By Emma-Louise Nicholls, on 29 August 2013

Do you having any burning desires to have something explained by someone on the inside? This blog series is a How To Guide for the museological musings of a Museum Assistant. The fourth along this (hopefully) long and happy blogging path is…

 

How To: Be a Cannibal

 

At first response you may think it’s easy to be a cannibal, you just have to eat someone of the same species as yourself. Technically you would be right, however there are ways and means to accomplish such a task. The natural world is a wealth of cannibalistic techniques and methods that will give the inquisitive mind a plethora of inspiration. Let’s look at a few in the hope of encouraging your inner cannibal to spread its wings.

 

A number of amphibians are known to practice cannibalism. Cane toads for example are known to eat eggs of their own species when they are just tadpoles. Most importantly it provides them with a nutritional boost, but it is also thought to be done in order to reduce the competition. They seem to be choosy eaters however as they don’t appear to eat their siblings. Researchers believe that as cane toads have a short incubation length as well as a long period between clutches, eating your own siblings would decrease the number of offspring any single female would produce. Awfully well thought out for a tadpole with a brain the size of a pinhead. They both locate and differentiate between eggs using an impressive sense of smell.

 

The largest reptile in the world is the saltwater crocodile. They grow up to seven metres in length with some unsubstantiated, probably-grossly-exaggerated, reports of individuals reaching ten metres. I want to see that. From a distance. Crocodilians are known for their paternal care. However, not all adults swoon at the sight of a hatchling, some just get a grumbly in their tumbly. Having broken free of their egg shell, dug their way out of their earthen nests, and found their way to the safety of vegetation near the water’s edge, the hatchlings still have a tough time trying to survive. It is not only birds, lizards, and large fish that will make a meal of them, but their very kin. The paternal care previously mentioned extends for the first few weeks of their lives, but a hatchling will have, at most, only two parents within the group of adults nearby. To all other salties, a hatchling is fair game. A number of crocodile and alligator species exhibit cannibalism and some researchers believe it may be ubiquitous amongst crocodilians as a method of population control. Given the well-documented over-population of the world by humans, this is scientific evidence to get your knife and fork out next time someone at the bus stop catches your eye, no?

 

Invertebrates are no better behaved to their species-mates than vertebrates. Dracula ants live in colonies of up to 10,000 workers (like being in a carriage on the Northern Line) comprising males with wings and several queens without wings.

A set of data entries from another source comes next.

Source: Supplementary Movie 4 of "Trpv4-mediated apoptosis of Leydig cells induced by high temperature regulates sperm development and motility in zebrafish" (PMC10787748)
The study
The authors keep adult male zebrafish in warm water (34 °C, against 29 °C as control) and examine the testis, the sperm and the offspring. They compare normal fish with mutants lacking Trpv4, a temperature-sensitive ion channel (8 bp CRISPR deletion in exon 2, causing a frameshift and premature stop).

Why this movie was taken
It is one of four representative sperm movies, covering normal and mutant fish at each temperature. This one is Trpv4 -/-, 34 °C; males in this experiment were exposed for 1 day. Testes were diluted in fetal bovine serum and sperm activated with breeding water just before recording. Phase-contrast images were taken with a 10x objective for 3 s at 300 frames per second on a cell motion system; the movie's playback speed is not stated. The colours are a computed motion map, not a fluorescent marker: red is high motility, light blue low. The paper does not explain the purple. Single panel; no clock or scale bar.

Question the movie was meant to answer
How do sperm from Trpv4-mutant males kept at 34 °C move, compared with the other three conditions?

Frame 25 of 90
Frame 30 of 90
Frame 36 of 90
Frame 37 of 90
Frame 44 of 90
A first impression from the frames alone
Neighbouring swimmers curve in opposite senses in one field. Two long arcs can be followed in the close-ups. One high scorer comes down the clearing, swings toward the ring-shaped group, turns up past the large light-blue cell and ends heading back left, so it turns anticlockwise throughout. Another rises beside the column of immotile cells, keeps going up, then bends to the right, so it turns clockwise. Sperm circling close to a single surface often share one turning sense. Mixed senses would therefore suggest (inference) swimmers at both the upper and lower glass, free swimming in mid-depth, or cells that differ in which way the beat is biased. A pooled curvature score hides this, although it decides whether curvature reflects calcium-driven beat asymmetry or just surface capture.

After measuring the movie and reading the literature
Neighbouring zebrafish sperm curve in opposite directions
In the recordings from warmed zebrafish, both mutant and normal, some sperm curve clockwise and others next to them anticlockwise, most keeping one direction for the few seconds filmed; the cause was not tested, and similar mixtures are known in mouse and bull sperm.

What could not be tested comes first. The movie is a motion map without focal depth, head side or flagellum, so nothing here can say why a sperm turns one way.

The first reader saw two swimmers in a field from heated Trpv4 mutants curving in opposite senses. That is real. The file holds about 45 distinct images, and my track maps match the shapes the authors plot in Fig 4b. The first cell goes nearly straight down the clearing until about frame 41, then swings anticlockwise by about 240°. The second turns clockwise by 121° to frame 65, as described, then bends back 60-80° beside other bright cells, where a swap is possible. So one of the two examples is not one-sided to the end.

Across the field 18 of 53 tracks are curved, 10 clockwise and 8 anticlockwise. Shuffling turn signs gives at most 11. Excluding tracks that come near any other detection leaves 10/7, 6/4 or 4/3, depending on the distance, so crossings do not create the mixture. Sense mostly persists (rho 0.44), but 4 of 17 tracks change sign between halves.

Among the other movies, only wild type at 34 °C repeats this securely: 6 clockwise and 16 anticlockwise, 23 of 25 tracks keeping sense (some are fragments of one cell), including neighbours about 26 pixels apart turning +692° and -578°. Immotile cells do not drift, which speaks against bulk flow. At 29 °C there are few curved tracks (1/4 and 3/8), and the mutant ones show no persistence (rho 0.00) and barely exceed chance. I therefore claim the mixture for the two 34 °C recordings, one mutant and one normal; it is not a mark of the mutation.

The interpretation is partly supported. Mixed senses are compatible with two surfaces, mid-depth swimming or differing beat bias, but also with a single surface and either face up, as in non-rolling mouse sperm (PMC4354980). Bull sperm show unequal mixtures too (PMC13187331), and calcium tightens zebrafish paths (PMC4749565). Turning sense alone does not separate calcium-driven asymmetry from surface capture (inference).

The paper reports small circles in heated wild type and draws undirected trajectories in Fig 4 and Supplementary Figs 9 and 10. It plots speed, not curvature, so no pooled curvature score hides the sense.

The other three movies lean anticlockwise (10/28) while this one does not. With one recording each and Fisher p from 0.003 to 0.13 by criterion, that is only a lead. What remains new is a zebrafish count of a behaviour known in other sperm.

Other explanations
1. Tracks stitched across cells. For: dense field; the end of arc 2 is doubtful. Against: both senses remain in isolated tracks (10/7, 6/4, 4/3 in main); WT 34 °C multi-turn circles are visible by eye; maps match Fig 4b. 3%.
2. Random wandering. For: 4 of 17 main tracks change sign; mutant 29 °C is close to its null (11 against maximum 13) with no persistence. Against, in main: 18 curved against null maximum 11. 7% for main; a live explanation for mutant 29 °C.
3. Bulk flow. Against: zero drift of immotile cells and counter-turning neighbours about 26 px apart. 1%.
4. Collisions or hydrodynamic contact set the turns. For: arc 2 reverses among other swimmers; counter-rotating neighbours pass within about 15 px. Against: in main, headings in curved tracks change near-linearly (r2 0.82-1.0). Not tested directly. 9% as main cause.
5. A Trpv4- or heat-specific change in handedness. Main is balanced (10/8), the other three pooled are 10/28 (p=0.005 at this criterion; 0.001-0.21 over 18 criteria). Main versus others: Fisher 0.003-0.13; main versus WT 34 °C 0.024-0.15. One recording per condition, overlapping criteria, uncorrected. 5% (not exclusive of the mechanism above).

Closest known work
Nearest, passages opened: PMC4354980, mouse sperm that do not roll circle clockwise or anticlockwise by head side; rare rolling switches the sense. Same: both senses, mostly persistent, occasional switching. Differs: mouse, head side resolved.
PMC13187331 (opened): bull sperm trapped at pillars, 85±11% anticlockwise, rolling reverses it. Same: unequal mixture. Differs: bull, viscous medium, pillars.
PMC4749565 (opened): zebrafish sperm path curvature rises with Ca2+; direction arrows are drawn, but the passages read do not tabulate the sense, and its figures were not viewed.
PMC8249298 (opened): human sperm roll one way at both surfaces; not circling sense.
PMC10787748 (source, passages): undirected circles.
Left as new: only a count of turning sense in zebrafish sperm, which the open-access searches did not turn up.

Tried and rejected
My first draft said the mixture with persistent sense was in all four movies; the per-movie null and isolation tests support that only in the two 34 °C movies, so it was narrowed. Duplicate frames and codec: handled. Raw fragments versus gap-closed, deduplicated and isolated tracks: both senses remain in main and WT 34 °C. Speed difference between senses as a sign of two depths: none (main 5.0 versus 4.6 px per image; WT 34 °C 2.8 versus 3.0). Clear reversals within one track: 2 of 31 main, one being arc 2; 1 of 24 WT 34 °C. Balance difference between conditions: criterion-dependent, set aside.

Workers forage each and every day for food outside the nest, using venom to bring down their prey before dragging them back to the colony to feed the developing larvae. This is not enough for the queens and workers themselves however. For a yet-to-be-discovered reason, the queen and workers earn their common name Dracula ant by scratching or chewing holes into the larvae, and sucking their blood. Or at least the hemolymph, which is the ant equivalent of blood. Although technically known as “non-destructive cannibalism”, on the basis the larvae are not killed, the larvae have actually been observed attempting to flee and escape being part of the blood fest when hungry workers enter the chamber.

 

By far the most spectacular is the method of cannibalism employed by sharks. I’m not talking about six metre great white sharks devouring each other in a celebrity-of-the-fish-world death match. Nope, some sharks start their voracious lifestyles before even being born. How do you like that, tadpoles? This spectacular feat is called “intrauterine (intra-yute-eh-rine) cannibalism”. Many species of shark exhibit this phenomenon, in which developing embryos feed upon tiny, unfertilized eggs that are produced by the female for this purpose, in a steady stream. This is called “oophagy” (oo-oh-fay-gee) which translates as “egg-eating”. However the more spectacular form of intrauterine cannibalism is displayed by the sand tiger shark (or Carcharias taurus to save confusion caused by different countries having different common names for this animal). Only known in this species, sand tiger sharks don’t get fed eggs for breakfast lunch and dinner, no embryonic sand tigers go for their siblings. In the womb. The largest and strongest embryo will devour its lesser womb-mates, inside the female. This has the direct-from-a-horror-movie-script title of adelphophagy” which means “eating one’s brother”. Nice.

 

So see? It’s not so simple after all, there are in fact many ways to be a cannibal.

 


Emma-Louise Nicholls is the Museum Assistant at the Grant Museum of Zoology (and does not condone eating people…)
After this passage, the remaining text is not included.